### [TASK PROMPT]
Pull out every line of the listing below where "together" appears.

### [DATA EXTRACTS]
= Beginning of Section =

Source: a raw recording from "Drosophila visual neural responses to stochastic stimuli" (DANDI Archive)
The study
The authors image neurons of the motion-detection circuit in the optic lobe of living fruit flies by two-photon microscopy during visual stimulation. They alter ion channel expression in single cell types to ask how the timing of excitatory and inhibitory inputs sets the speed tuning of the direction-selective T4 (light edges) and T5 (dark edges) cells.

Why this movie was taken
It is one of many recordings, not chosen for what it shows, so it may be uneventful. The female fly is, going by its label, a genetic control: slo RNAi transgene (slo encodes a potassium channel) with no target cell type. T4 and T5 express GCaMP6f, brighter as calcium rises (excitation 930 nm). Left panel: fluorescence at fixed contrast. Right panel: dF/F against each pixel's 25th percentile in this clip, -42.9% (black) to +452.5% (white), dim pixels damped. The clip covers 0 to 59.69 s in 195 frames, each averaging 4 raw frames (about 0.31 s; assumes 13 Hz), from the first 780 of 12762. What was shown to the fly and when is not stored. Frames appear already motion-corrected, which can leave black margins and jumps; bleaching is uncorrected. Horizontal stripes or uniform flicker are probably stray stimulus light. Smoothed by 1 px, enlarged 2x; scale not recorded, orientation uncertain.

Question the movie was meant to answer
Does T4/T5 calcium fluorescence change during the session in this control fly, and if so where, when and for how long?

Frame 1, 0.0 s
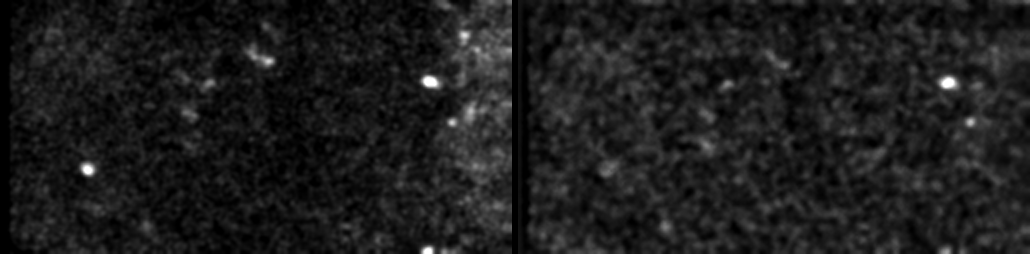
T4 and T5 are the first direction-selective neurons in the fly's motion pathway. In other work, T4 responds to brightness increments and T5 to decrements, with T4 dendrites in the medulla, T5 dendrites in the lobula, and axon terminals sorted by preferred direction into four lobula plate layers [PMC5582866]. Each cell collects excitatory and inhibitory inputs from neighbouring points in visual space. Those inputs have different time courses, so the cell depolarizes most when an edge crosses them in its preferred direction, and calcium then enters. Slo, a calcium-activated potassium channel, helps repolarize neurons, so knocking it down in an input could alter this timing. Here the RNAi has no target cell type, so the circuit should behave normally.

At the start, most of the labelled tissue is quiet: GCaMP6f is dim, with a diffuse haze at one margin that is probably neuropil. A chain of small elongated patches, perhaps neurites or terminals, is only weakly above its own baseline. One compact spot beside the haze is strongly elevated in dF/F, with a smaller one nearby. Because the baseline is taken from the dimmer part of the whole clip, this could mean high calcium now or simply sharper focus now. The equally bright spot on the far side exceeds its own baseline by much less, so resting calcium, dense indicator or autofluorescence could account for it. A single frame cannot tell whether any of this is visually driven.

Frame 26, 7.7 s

= End of Section =
= Beginning of Section =

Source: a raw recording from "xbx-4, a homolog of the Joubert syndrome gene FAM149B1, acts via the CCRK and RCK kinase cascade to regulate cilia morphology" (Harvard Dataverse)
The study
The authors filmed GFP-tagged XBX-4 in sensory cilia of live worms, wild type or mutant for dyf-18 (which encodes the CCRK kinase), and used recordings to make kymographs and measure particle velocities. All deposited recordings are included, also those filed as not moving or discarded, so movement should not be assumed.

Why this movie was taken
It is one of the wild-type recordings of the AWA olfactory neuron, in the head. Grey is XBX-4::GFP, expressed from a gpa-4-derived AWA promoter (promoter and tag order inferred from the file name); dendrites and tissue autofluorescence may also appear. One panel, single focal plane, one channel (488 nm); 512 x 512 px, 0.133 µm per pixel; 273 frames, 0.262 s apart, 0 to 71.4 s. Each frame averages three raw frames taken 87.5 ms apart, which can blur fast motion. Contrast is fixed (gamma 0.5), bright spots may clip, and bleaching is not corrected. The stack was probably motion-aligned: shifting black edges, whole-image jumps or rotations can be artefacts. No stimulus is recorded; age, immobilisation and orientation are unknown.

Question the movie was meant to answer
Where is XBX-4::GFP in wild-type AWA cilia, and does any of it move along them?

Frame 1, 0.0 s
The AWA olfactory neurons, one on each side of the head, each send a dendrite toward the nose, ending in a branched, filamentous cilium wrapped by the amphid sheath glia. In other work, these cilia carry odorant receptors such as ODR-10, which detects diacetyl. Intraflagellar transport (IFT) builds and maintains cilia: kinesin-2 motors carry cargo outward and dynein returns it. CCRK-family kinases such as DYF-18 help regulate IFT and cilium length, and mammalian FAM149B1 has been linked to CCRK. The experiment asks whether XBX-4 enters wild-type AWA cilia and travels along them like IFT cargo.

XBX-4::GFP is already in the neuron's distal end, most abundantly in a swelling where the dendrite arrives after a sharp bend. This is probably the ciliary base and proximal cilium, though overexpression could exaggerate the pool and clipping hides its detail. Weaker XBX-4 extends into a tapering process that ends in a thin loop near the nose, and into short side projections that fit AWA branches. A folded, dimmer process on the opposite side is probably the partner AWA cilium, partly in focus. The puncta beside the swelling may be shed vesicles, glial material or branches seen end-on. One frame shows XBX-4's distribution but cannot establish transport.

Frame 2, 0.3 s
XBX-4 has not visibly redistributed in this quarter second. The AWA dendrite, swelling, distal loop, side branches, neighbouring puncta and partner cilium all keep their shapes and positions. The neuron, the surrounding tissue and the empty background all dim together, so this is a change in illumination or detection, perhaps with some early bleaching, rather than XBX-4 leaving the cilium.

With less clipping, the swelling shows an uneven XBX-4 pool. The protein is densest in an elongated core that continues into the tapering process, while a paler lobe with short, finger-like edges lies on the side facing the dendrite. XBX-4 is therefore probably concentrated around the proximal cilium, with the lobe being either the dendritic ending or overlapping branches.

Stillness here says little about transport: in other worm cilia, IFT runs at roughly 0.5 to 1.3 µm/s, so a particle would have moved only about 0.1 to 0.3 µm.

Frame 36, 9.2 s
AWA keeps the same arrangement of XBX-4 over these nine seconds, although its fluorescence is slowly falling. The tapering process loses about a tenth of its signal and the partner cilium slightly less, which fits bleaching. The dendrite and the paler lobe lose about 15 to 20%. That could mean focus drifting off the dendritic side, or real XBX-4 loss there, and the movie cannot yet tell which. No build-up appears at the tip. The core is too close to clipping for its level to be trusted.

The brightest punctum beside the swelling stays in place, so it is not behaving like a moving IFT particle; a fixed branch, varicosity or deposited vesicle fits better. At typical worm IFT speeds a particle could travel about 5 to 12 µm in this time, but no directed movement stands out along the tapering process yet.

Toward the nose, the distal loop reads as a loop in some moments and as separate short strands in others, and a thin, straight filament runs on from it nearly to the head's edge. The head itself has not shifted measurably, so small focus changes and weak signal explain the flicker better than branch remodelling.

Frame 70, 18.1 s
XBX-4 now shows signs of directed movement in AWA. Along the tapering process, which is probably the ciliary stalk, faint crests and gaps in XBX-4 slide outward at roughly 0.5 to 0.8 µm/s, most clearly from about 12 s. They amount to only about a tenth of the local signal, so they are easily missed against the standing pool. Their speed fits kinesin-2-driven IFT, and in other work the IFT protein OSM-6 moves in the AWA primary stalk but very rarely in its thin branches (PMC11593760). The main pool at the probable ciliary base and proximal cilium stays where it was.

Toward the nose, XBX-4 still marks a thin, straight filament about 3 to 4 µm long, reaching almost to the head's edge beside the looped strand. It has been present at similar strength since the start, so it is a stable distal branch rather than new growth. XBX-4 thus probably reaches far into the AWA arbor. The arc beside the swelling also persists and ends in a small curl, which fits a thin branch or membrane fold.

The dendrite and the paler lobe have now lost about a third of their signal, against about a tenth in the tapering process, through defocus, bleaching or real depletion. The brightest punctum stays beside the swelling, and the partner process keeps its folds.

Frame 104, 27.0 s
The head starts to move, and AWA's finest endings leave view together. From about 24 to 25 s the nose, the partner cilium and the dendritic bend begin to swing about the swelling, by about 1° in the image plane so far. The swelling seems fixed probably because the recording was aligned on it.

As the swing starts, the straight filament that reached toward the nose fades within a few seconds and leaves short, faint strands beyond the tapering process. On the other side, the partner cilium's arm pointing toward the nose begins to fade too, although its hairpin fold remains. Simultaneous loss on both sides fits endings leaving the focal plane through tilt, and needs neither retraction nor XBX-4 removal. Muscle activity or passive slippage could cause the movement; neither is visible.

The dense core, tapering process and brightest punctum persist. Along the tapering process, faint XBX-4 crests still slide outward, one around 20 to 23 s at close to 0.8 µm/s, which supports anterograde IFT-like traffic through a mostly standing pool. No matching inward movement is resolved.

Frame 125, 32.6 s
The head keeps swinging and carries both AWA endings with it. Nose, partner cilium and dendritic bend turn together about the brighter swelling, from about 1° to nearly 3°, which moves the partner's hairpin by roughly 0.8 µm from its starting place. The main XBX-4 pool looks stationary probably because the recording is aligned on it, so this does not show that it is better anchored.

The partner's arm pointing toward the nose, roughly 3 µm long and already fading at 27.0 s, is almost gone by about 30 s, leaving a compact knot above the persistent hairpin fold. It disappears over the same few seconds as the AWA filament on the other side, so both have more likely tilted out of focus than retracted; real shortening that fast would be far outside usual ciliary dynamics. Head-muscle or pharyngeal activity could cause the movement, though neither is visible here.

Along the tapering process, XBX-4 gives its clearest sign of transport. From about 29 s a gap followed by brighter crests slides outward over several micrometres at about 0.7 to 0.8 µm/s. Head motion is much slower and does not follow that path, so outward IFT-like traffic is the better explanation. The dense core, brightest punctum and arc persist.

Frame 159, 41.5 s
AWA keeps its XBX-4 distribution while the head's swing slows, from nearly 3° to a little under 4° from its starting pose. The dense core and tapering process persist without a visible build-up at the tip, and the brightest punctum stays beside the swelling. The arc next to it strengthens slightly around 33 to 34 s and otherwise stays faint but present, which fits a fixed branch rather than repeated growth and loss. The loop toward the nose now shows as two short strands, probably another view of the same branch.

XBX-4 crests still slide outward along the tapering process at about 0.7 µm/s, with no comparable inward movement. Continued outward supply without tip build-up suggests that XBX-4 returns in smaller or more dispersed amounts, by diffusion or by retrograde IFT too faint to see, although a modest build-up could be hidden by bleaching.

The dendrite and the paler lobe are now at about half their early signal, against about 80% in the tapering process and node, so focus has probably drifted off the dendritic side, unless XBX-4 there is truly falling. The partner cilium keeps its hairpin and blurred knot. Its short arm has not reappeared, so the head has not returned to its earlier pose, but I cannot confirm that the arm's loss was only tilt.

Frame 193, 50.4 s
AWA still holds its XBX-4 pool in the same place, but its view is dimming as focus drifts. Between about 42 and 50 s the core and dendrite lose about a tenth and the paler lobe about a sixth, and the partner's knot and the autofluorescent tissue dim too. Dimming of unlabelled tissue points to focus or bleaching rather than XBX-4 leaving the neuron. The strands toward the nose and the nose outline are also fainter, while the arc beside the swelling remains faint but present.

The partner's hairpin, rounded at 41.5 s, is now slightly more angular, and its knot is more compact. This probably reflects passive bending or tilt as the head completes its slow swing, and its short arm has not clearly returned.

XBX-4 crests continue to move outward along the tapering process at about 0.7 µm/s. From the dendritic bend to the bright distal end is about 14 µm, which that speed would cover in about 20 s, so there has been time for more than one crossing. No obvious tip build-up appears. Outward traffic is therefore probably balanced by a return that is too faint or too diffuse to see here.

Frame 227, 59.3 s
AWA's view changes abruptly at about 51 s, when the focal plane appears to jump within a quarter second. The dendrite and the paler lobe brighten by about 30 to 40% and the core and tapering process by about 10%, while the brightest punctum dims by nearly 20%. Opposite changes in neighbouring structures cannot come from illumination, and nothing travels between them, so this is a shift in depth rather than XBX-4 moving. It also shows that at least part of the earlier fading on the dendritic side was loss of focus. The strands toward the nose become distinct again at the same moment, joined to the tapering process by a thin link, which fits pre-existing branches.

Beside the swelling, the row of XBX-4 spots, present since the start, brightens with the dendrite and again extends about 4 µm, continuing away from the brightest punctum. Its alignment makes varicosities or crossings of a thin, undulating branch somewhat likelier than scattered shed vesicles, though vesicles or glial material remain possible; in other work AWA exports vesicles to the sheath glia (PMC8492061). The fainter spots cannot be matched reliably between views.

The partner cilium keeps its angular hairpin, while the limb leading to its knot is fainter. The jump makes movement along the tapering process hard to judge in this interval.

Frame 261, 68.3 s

= End of Section =

### [RESPONSE BELOW]
XBX-4 has not visibly redistributed in this quarter second. The AWA dendrite, swelling, distal loop, side branches, neighbouring puncta and partner cilium all keep their shapes and positions. The neuron, the surrounding tissue and the empty background all dim together, so this is a change in illumination or detection, perhaps with some early bleaching, rather than XBX-4 leaving the cilium.
The head starts to move, and AWA's finest endings leave view together. From about 24 to 25 s the nose, the partner cilium and the dendritic bend begin to swing about the swelling, by about 1° in the image plane so far. The swelling seems fixed probably because the recording was aligned on it.
The head keeps swinging and carries both AWA endings with it. Nose, partner cilium and dendritic bend turn together about the brighter swelling, from about 1° to nearly 3°, which moves the partner's hairpin by roughly 0.8 µm from its starting place. The main XBX-4 pool looks stationary probably because the recording is aligned on it, so this does not show that it is better anchored.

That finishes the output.